P117: Analysis of mechanosensitive channels of Corynebacterium glutamicum expressed in Bacillus subtilis

 Corynebacterium glutamicum is used worldwide for the industrial fermentative production of glutamate. However, the mechanism of glutamate secretion remains unclear. It was recently reported that mutation of NCgl1221 resulted in glutamate secretion without induction, and disruption of this gene essentially inhibited glutamate secretion. NCgl1221 encodes a homolog of the small-conductance mechanosensitive channel (MscS). In this study, we analyzed the functions of this protein by using Bacillus subtilis, which expressed the msc genes of C. glutamicum.

 B. subtilis possesses 4 genes that encode mechanosensitive channel homologs. It was reported that cellular survival during osmotic downshock was decreased by disruption of mscL and ykuT. C. glutamicum possesses 2 genes (mscL, mscS) that encode mechanosensitive channel homologs. Therefore, mscL and ykuT double-disruptant strain of B. subtilis was constructed; further, C. glutamicum genes (mscL or mscS) were expressed under the control of xylose promoter.

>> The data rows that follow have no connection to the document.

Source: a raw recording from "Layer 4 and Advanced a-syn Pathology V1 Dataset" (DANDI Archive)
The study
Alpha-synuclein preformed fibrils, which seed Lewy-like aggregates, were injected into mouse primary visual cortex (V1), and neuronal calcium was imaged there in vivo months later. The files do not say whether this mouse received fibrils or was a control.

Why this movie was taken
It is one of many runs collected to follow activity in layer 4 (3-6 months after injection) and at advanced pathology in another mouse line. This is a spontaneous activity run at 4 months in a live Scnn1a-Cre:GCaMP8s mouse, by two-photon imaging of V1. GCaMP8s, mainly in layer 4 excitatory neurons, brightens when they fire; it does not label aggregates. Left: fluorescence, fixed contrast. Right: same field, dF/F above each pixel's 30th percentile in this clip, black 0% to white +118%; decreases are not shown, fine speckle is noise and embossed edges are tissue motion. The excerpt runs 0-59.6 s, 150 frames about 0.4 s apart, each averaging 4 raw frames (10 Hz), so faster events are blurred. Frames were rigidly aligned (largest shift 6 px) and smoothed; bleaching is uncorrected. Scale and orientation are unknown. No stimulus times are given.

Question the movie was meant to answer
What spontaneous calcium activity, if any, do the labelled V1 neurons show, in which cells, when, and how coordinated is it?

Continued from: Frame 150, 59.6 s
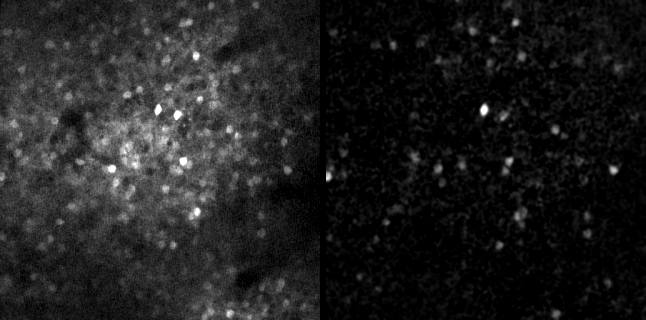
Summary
Layer 4 excitatory neurons combine thalamic and recurrent input, and GCaMP8s reports the calcium that enters as they spike. Over this minute activity involved a minority of cells, in two forms. The first was one prolonged recruitment. From about one soma in a hundred raised at 5 s, roughly a tenth were raised by 8.4 s, and this lasted to about 21 s. Cells joined and left it individually: an upper-left pair at 8.0 and again at 12.8 s, a group right of and below the centre by 10 s, and a slower lower-left row. The rest was smaller subsets, at 24-29, 30-35, 37-41 and 44-60 s. The central neuron dominated at 0-2.4 s, tapered by 5.2 s, was strong again from about 8.4 to 17.6 s, fell silent by 27 s, and returned after 48 s to peak near 56.5 s. A neuron above the centre fired anew at 59.6 s. Diffuse signal rose and fell repeatedly, but many somata outlasted it. Loosely shared thalamic or recurrent drive, with each cell responding at its own threshold, probably explains this pattern.

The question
The movie answers much of it. It shows clear spontaneous somatic activity in scattered neurons, and the active set changes almost completely between 8-21 s and the later half. Coordination is partial. Among 76 active cells, up to 31 are raised at once near 15 s, more than random time shifts of the same traces give (95% limit 24). Abrupt joint onsets are small: four cells at 25.2 s and four at 37.2 s, just above the chance limit of three, and three at 8.0 s. The surges at 44.8-45.2 s are staggered. Few somata dim while the 8-21 s population is raised, which argues against a simple change of focal plane, though slow focus drift cannot be excluded. The field-wide diffuse rises (1.6, 6.4, 21.6 s) are ambiguous: dim and bright tissue change in similar proportion, so neuropil calcium, focus and a common brightness change cannot be separated. Spike rates are not measured, and cells active for most of the clip could be hidden by their own raised baseline. Treatment status is unknown, so nothing here bears on alpha-synuclein pathology.

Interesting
1. Some neurons stay active for many seconds and taper slowly, notably the central neuron (8.4-17.6 s) and the left soma of the touching pair (about 44-56 s). In mouse V1, jGCaMP8s halves within a few tenths of a second after a visual stimulus ends [PMC10060165], so continued firing is likelier than slow indicator decay, although slow calcium clearance is not excluded. Confidence in the prolonged signal is high, in its cause moderate. Faster imaging with targeted electrophysiology would test it.

2. Neighbours do not form fixed partnerships. The upper-left pair rises together at 8.0 and 12.8 s (correlation 0.59 over the clip), yet at 38 s its lower member fires with a different neighbour while its former partner is silent. Conversely, a neuron above the centre and a right-hand neuron, well apart, share much of their time course (0.85). Selective shared input could explain this. Confidence is moderate, because events are few. Neuropil-corrected correlations over longer runs, then paired recordings, would test it.

3. Several somata, such as the bright one left of and below the centre, look bright in most frames yet change little, whereas the equally bright cell above the centre is strongly active at 8-16 s. Brightness alone therefore does not mark a silent cell. The stable ones may express more indicator or hold high resting calcium; confidence in either is low. A calcium-insensitive reference fluorophore or lifetime imaging of a calcium indicator, with post hoc aggregate staining, could tell them apart.

 Cell survival rate upon osmotic downshock of the mscL and ykuT double-disruptant strain of B. subtilis expressing the mscL or mscS gene of C. glutamicum was increased as compared to that of the double-disruptant of B. subtilis. Moreover, the level of intracellular glutamate, which was taken up under hyperosmotic conditions, of these strains was decreased after osmotic downshock, as compared to that of the double-disruptant of B. subtilis. Further, the mechanosensitive channel activities of these proteins were investigated using the patch-clamp method.

 Our data suggest that the mscL and mscS of C. glutamicum encode mechanosensitive channels, and that these channels are involved in glutamate secretion.